Stored items:
════════════════════

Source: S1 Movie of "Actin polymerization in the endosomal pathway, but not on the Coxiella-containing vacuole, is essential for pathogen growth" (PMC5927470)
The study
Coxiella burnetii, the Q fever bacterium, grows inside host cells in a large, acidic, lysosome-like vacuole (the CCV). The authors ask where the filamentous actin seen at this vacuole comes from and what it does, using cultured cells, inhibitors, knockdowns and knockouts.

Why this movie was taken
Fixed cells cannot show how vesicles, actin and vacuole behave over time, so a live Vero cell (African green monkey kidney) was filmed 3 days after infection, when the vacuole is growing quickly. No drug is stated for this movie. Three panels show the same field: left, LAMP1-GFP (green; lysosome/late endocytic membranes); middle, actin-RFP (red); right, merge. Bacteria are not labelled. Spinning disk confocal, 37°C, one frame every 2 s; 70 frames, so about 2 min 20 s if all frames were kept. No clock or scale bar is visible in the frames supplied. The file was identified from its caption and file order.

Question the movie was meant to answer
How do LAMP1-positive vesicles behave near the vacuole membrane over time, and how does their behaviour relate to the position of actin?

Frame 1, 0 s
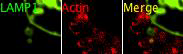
Coxiella lives here inside a vacuole that it keeps acidic and lysosome-like, and the vacuole can grow only if the host keeps delivering membrane. LAMP1, a transmembrane protein of late endosomes and lysosomes, marks both the supply and the destination. Its curved line is the vacuole's limiting membrane, bordering a dark lumen that lacks actin signal. The much brighter LAMP1 masses deeper inside are probably internal or folded membrane, or crowded lysosomal compartments; unlabelled bacteria may lie among them.

Two LAMP1 vesicles sit in the cytoplasm just outside the membrane. The nearer, larger one is brightest at the pole facing the vacuole and only slightly dimmer in its middle, so it is probably an endolysosome cut near its edge or just out of focus; the smaller one lies farther out. Both are still separate from the vacuole.

Actin forms discrete patches in the cytoplasm rather than a continuous coat on this stretch of membrane. A dense cluster lies beside the bend in the vacuole, a small patch lies between the larger vesicle and the membrane, and the smaller vesicle overlaps some actin signal. In other cells, branched actin can push vesicles, hold them near a target or aid fusion, but it can also act as a barrier. The movie can show whether the vesicles dock, fuse or leave, and where actin is when they do; one frame cannot tell.

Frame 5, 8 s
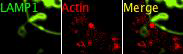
The larger LAMP1 vesicle is now tethered to the vacuole. A fine LAMP1-positive strand appears by 4 s, running from the vesicle to the bend in the vacuole, and persists to 8 s. By then the vesicle tapers toward it and the bend has sharpened into a corner, suggesting tension on both membranes. The strand could be a narrow tubule between two still-distinct compartments, formed during attachment or left as membrane is pulled away; no fusion is visible. The smaller vesicle seems to move away.

A compact actin focus appears beside the corner and strand between 6 and 8 s, after the tether. It could be local branched-actin assembly pulling or stabilising the junction, or a patch entering the focal plane. Overall actin brightness fluctuates too much to read the surrounding fading as disassembly.

Inside the lumen, a bright LAMP1 body swings, bends and touches the membrane. This supports mobile internal membrane for this body, rather than a cytoplasmic lysosome.

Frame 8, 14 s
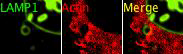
The larger vesicle is drawn in and held beside the vacuole without fusing. Most of its approach occurs by 10 s; it then rounds up, keeping a complete LAMP1 ring with a gap to the vacuole, while the long strand is no longer clear and the corner relaxes. This fits a shortened or released tether, with tension falling, though the strand may only have left focus.

The actin focus stays between vesicle and vacuole, broadening and dimming by 12 s. At 14 s actin signal rises throughout the cytoplasm in one frame, which looks more like a change in signal scaling or focus than polymerisation. It does show both lumens excluding actin, and strong signal along the vesicle's vacuole-facing side, so actin could be holding the vesicle or obstructing fusion.

The luminal LAMP1 body becomes two pieces by 10 s, one still against the corner, through fission or a link out of plane. The smaller vesicle comes back toward the larger one, so its earlier retreat was probably wandering.

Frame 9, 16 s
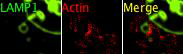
The larger vesicle stays beside the vacuole as a separate compartment: its LAMP1 ring is closed around a dark lumen, so its membrane has not merged with the vacuole's. It shifts slightly and its outline turns a little angular on the side facing the corner, while the corner looks sharper again. Renewed tension through a tether too fine to resolve could explain this, but no clear strand is visible.

The cytoplasm-wide actin signal collapses within this single 2 s step, supporting the earlier reading that its rise was a signal change rather than polymerisation. What still stands out is a compact actin patch along the vesicle's vacuole-facing side, so this local association is more credible than the broad signal. The patch could brace or push the vesicle, or keep the membranes apart.

The smaller vesicle moves markedly closer to the larger one, near that patch. Inside the vacuole, the two LAMP1 pieces again look nearly continuous, favouring an out-of-plane link over fission.

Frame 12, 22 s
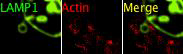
The larger vesicle remains held near the vacuole without fusing: it keeps a closed LAMP1 ring and a dark lumen. By 20 to 22 s a faint LAMP1 bridge again runs from its tapered end to the corner, so the tether probably persisted and had only been too thin or out of focus to see.

Actin stays in the gap between vesicle and vacuole, diffuse at 18 s and more compact by 20 s, while another actin cluster lies beyond the vesicle's cytoplasmic side. Actin on both sides could confine the vesicle, but their flicker does not show pushing.

The smaller vesicle leaves the larger one by 18 s without merging. A spot like it lies well out in the cytoplasm at 18 s and farther out at 20 s, so it probably travelled away at several of its own diameters in 2 s, fast enough for motor-driven transport. Its approach was not docking.

Inside the vacuole, the free LAMP1 body separates from the corner piece by 20 s and turns roughly a quarter-turn by 22 s. Such tumbling suggests a fluid lumen and two separate bodies, though a fine link could remain.

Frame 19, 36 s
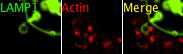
The larger vesicle stays tethered close to the vacuole, but it is not yet docked. The LAMP1 link to the corner comes and goes: it is clear at 24 s and 28 s, undetectable at 34 s, when a dark gap separates vesicle and wall, and back at 36 s as the vesicle is drawn toward the corner. Its ring stays closed around a dark lumen. A thin tether moving in and out of focus, or one that breaks and reforms, would look like this.

Actin becomes more organised around it. The gap patch strengthens and extends by 26 to 28 s into a short chain along the vacuole's cytoplasmic side, and an arc is clear on the vesicle's outer side by 32 s. By 36 s separate foci surround the vesicle, a discontinuous cage rather than a coat. The gap patch is still bright at 34 s, when no link is visible, so actin could help keep the vesicle near; pushing is not shown, and patches moving into focus could contribute.

Inside the vacuole, the free LAMP1 body changes from elongated to round with a dimmer centre, as a tumbling, membrane-bounded rod would when seen end-on. The corner piece pivots about its attachment and meets or overlaps this body at 36 s, so their contact looks repeated and reversible. A small LAMP1 bead also appears on the limiting membrane, perhaps a docked vesicle or a membrane fold.

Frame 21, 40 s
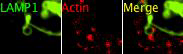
The larger vesicle and the vacuole come into apparent contact, the closest so far. By 40 s the vacuole's corner has been drawn out to meet the vesicle, which swings beneath it, and their LAMP1 signals join without a visible gap. A shortening tether would produce this, pulling on both membranes. The vesicle keeps its size and a ring around its dark lumen, so it has not collapsed into the vacuole; tight docking or a neck too narrow to resolve are both possible.

Actin foci flank the vesicle. The gap patch now lies on its side and dims, while a stronger focus spreads at 38 s, then compacts against the end opposite the contact. That position could suit pushing, but the vesicle moved mainly sideways, not away from this focus, so bracing fits better.

Inside the vacuole, the free LAMP1 body detaches from the corner piece by 38 s and probably drifts to the large internal mass, supporting transient contact. The corner piece pivots into line with the vesicle. The membrane bead flattens, perhaps a fold smoothing under tension.

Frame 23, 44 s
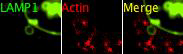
The vesicle stays in contact with the vacuole without being delivered. At 42 to 44 s it is again a round LAMP1 ring with a dark lumen, and the pole of the ring still meets the vacuole's wall with no resolved dark gap. The vacuole's corner relaxes into a smooth curve over the same 4 s, so tension across the junction has probably fallen while the attachment holds. This fits docking at a small contact area; a brief narrow pore cannot be excluded.

Actin rearranges around the vesicle. The strong focus abutting its outer end stretches out at 42 s, and by 44 s its brightest part lies farther away, with a faint strand running back toward the vacuole. The patch in the gap fades too, while another focus strengthens where vesicle and vacuole meet on the outer side. The vesicle stays attached while the actin touching it is weak, which argues against bracing by that focus alone.

Inside the vacuole, the corner piece looks two-lobed at 42 s, then lies flat along the membrane opposite the vesicle, so it probably remains anchored there.

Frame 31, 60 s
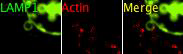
The larger vesicle remains docked at the vacuole's corner throughout this interval. Vesicle and corner shift together, and the vesicle stands out from the wall by about its full diameter all along, so it is not being absorbed or pulled in. Its LAMP1 ring runs into the wall without a resolvable gap, and its dark lumen persists at full size at 60 s. This is tight docking, perhaps hemifusion or a tiny pore, not collapse into the vacuole.

Actin gathers around the vesicle: by 50 to 52 s patches lie on its outer, cytoplasmic and vacuole-facing sides. They then dim, leaving a compact outer focus and a faint side patch. Clearing a barrier before fusion is possible, but actin signal falls across the cytoplasm at 60 s, so part of this loss is not local.

Inside the vacuole, the corner piece pivots until 54 s, when further LAMP1 bodies appear along the membrane on both sides. By 60 s it is no longer distinct, and the membrane carries flattened streaks. It may have split, moved along the membrane or left focus, so its anchorage at the corner was not lasting.

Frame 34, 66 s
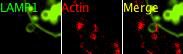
The larger vesicle stays docked while the shape of the junction flickers. At 62 s the corner rounds off and the contact narrows, but LAMP1 signal still runs from ring to wall; by 64 s the corner is sharp again, and at 66 s the vesicle sits against it with its ring and dark lumen intact. A small, persistent attachment under varying tension explains this better than release and renewed docking, although a gap finer than the resolution cannot be excluded.

Actin occupies the wedge between vesicle and vacuole as a slender streak throughout, with a second patch on the vesicle's cytoplasmic side. Its return weakens the idea that actin was being cleared before fusion, although actin brightens generally after a dip at 60 s. The outer focus enlarges but sits farther from the vesicle, making direct pushing from there unlikely; the nearer patches could hold the vesicle beside the vacuole or limit how far the contact spreads.

Inside the vacuole, the LAMP1 streaks vanish by 62 s, leaving a thin membrane, so they were probably mobile bodies lying against it. One rounded body settles opposite the vesicle by 66 s.

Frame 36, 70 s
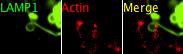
The larger vesicle stays docked at the vacuole without fusing. At 70 s its LAMP1 ring meets the corner with no clear gap, but the ring is full-sized and its lumen dark. Contact with little movement over 4 s is consistent with a short tether.

Actin remains between vesicle and vacuole: the wedge streak compacts into a focus near the corner by 68 s, and the patch below stretches toward it, forming a short column along the vesicle's vacuole-facing side by 70 s. The outer focus gains a tail but still does not touch the vesicle. This favours local holding or spacing over pushing from outside.

Inside the vacuole, a LAMP1 body slides along the membrane to the one opposite the vesicle, and by 70 s they form one oval. They may have fused, but earlier reversible contacts make overlap equally likely. A faint LAMP1 haze bridges the oval and the corner, perhaps an attachment or out-of-focus membrane. The large mass drifts away, its hollow lobe moving with it, while the nearby limiting membrane barely shifts, so this mass is probably not anchored here.

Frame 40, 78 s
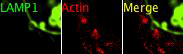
The vesicle and vacuole now form a broad contact. From 74 s a bright LAMP1 plate lies across the junction, about as long as the vesicle is wide and roughly twice as bright as the wall beside it or the vesicle's free side. Two membranes pressed together would look like this. The plate appears as a luminal LAMP1 body lifts off the corner, so membrane left by that body could contribute.

The vesicle's free side still rings a dark lumen at 72 to 74 s, then dims and narrows, and by 78 s the vesicle stands out from the wall little more than half as far as at 72 s. The corner also relaxes into a smooth outward curve. A small contact spreading into a wide one would pull the vesicle in and flatten it, though a focus shift could add to the effect. Fusion may be starting, but the plate still separates the two lumens.

Actin disperses beside the vesicle at 72 s, then regathers into a stronger focus at the edge of the contact by 78 s as the outer focus moves closer. Actin is therefore present as the contact broadens and could press or stabilise it, but cause is not shown.

Inside the vacuole, the LAMP1 oval dims and probably leaves focus, while a round body appears against the membrane by 78 s, perhaps the same one returning.

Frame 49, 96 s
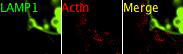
The vesicle becomes pressed into the vacuole's edge across a lasting, broad contact. Its outline is fuller at 80 s, so part of its shrinkage at 78 s was focus or tilt, but from 82 to 92 s the part facing the cytoplasm sinks to under half its original height. The bright LAMP1 plate at the junction persists and, from about 86 to 88 s, bows into the vacuole. Apposed membranes would do this if pressure in the vesicle exceeded that in the vacuole, or if the vesicle were pushed inward. By 94 to 96 s its cytoplasmic side is drawn into an angular pouch, suggesting tension. Hemifusion or a small pore is possible, but no opening is visible.

Actin compacts into a strong focus at the edge of the contact by 84 s and stays through 90 s while the vesicle settles inward, so it could press or brace the junction. It then splits at 92 s and is diffuse by 96 s, fading far more than the cytoplasm around it. The contact outlasts it, so this focus is probably not needed to maintain an established contact; whether it helped to form one is open.

Inside the vacuole, the round LAMP1 body lies against the plate at 80 s, then blurs away without a resolved merger. Flattened LAMP1 beads shift along the membrane, indicating mobile attached material.

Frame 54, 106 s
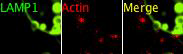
The larger vesicle sinks further into the vacuole's edge. At 98 to 100 s a dim, angular pouch still projects into the cytoplasm; by 104 s the projection is about a third of the vesicle's original height, while the bright plate curves into the vacuole as an arc. By 106 s this arc and the dim outer side enclose a still-dark interior. The vesicle is therefore becoming part of the vacuole's outline, by broad docking, hemifusion or slow fusion through an unresolved pore; alternatively, the bright arc could include luminal membrane lying against the wall.

Actin largely leaves this contact: the patches below it break up by 100 s. Cytoplasmic actin signal is only about half its level at one minute, so weak patches may be missed. The outer focus brightens again at 98 s, but the vesicle moves away from it and the gap widens, so it is not pushing by contact. Continued attachment with little nearby actin favours membrane contact as the hold. A separate actin patch lies from 98 s against the cytoplasmic face of the wall farther along.

Inside, a round LAMP1 body separates from the large mass by 100 s, and the mass meets the limiting membrane near that actin patch by 106 s. Another body settles opposite the vesicle. A further LAMP1 structure appears in the cytoplasm.

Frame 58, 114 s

════════════════════

What the exercise asks: Copy exactly, and copy nothing else: the lines from the start of the data above through the line that holds "Coxiella lives here". The pictures stay out.

Your response:
Source: S1 Movie of "Actin polymerization in the endosomal pathway, but not on the Coxiella-containing vacuole, is essential for pathogen growth" (PMC5927470)
The study
Coxiella burnetii, the Q fever bacterium, grows inside host cells in a large, acidic, lysosome-like vacuole (the CCV). The authors ask where the filamentous actin seen at this vacuole comes from and what it does, using cultured cells, inhibitors, knockdowns and knockouts.

Why this movie was taken
Fixed cells cannot show how vesicles, actin and vacuole behave over time, so a live Vero cell (African green monkey kidney) was filmed 3 days after infection, when the vacuole is growing quickly. No drug is stated for this movie. Three panels show the same field: left, LAMP1-GFP (green; lysosome/late endocytic membranes); middle, actin-RFP (red); right, merge. Bacteria are not labelled. Spinning disk confocal, 37°C, one frame every 2 s; 70 frames, so about 2 min 20 s if all frames were kept. No clock or scale bar is visible in the frames supplied. The file was identified from its caption and file order.

Question the movie was meant to answer
How do LAMP1-positive vesicles behave near the vacuole membrane over time, and how does their behaviour relate to the position of actin?

Frame 1, 0 s
Coxiella lives here inside a vacuole that it keeps acidic and lysosome-like, and the vacuole can grow only if the host keeps delivering membrane. LAMP1, a transmembrane protein of late endosomes and lysosomes, marks both the supply and the destination. Its curved line is the vacuole's limiting membrane, bordering a dark lumen that lacks actin signal. The much brighter LAMP1 masses deeper inside are probably internal or folded membrane, or crowded lysosomal compartments; unlabelled bacteria may lie among them.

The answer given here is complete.